▸ Exercise aim: Each line that holds the string "speed" counts once. Say how many such lines the entries have, giving the number only.
________________________________________
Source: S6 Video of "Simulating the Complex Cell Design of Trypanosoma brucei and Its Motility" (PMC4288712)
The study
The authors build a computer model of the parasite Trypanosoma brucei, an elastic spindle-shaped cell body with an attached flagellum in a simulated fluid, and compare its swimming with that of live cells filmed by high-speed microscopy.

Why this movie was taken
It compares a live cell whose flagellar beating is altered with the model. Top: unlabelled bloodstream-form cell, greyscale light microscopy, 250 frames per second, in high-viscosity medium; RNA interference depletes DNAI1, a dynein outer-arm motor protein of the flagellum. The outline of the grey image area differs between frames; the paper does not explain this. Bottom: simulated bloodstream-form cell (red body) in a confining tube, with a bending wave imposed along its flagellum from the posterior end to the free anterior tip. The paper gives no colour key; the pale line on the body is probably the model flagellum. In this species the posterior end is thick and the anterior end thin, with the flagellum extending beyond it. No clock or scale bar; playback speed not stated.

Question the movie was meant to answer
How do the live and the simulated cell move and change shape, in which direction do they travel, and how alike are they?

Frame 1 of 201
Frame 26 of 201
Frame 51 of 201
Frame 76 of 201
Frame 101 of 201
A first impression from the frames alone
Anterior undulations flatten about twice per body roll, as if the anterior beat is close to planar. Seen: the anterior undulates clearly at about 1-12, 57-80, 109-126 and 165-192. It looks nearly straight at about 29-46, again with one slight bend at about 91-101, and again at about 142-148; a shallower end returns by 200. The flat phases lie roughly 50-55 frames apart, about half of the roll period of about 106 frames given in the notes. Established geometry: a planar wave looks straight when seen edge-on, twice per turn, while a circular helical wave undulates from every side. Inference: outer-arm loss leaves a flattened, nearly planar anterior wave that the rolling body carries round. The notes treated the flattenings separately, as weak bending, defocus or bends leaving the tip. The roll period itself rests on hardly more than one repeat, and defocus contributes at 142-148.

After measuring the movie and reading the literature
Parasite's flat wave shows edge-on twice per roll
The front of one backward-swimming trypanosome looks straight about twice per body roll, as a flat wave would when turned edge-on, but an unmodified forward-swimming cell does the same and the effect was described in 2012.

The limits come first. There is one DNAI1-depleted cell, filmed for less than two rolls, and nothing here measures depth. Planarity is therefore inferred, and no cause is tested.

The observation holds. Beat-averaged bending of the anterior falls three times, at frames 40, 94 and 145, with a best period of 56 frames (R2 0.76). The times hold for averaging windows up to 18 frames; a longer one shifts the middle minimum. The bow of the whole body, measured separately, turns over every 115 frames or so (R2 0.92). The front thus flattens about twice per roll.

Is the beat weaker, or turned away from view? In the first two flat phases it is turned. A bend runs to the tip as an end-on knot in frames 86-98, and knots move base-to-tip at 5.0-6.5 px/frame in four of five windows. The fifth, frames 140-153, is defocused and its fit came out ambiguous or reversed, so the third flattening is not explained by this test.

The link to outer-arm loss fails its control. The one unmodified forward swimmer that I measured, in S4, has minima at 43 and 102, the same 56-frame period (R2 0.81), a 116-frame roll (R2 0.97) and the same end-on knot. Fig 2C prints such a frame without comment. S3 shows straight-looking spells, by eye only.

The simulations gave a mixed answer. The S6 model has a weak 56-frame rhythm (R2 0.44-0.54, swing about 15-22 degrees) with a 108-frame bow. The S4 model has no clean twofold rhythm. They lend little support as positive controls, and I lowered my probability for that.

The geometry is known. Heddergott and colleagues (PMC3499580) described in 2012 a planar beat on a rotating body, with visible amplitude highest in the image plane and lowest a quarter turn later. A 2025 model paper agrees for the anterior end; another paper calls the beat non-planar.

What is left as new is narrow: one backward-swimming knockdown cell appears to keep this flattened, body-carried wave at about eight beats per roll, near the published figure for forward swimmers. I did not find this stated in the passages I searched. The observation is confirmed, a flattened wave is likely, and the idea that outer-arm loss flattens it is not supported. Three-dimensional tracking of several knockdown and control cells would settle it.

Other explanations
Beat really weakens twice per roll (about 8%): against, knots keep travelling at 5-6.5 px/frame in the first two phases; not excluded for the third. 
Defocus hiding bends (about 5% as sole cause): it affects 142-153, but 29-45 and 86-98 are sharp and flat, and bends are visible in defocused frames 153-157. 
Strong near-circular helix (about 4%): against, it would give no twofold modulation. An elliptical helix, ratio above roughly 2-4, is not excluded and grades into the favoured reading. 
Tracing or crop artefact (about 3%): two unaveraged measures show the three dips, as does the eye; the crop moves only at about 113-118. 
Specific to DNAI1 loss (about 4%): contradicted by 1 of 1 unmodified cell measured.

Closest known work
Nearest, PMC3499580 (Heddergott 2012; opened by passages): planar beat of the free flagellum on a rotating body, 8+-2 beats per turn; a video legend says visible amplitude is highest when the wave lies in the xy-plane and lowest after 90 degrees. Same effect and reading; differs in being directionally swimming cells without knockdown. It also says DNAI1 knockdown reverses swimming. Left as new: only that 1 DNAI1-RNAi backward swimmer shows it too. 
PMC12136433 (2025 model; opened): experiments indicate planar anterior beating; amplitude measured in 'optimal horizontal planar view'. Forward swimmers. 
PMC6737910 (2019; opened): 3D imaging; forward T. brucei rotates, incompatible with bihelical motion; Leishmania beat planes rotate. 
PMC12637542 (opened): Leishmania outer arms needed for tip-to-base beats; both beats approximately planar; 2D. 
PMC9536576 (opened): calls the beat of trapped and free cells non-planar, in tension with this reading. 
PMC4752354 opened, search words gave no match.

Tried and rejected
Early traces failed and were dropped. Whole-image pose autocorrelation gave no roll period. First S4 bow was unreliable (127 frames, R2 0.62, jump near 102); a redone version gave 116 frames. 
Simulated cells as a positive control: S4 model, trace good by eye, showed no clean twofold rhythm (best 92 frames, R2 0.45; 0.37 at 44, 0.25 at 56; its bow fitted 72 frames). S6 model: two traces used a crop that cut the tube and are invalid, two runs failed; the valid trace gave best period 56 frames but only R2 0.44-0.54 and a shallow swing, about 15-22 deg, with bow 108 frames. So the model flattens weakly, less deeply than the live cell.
________________________________________
▸ Result of this task: 2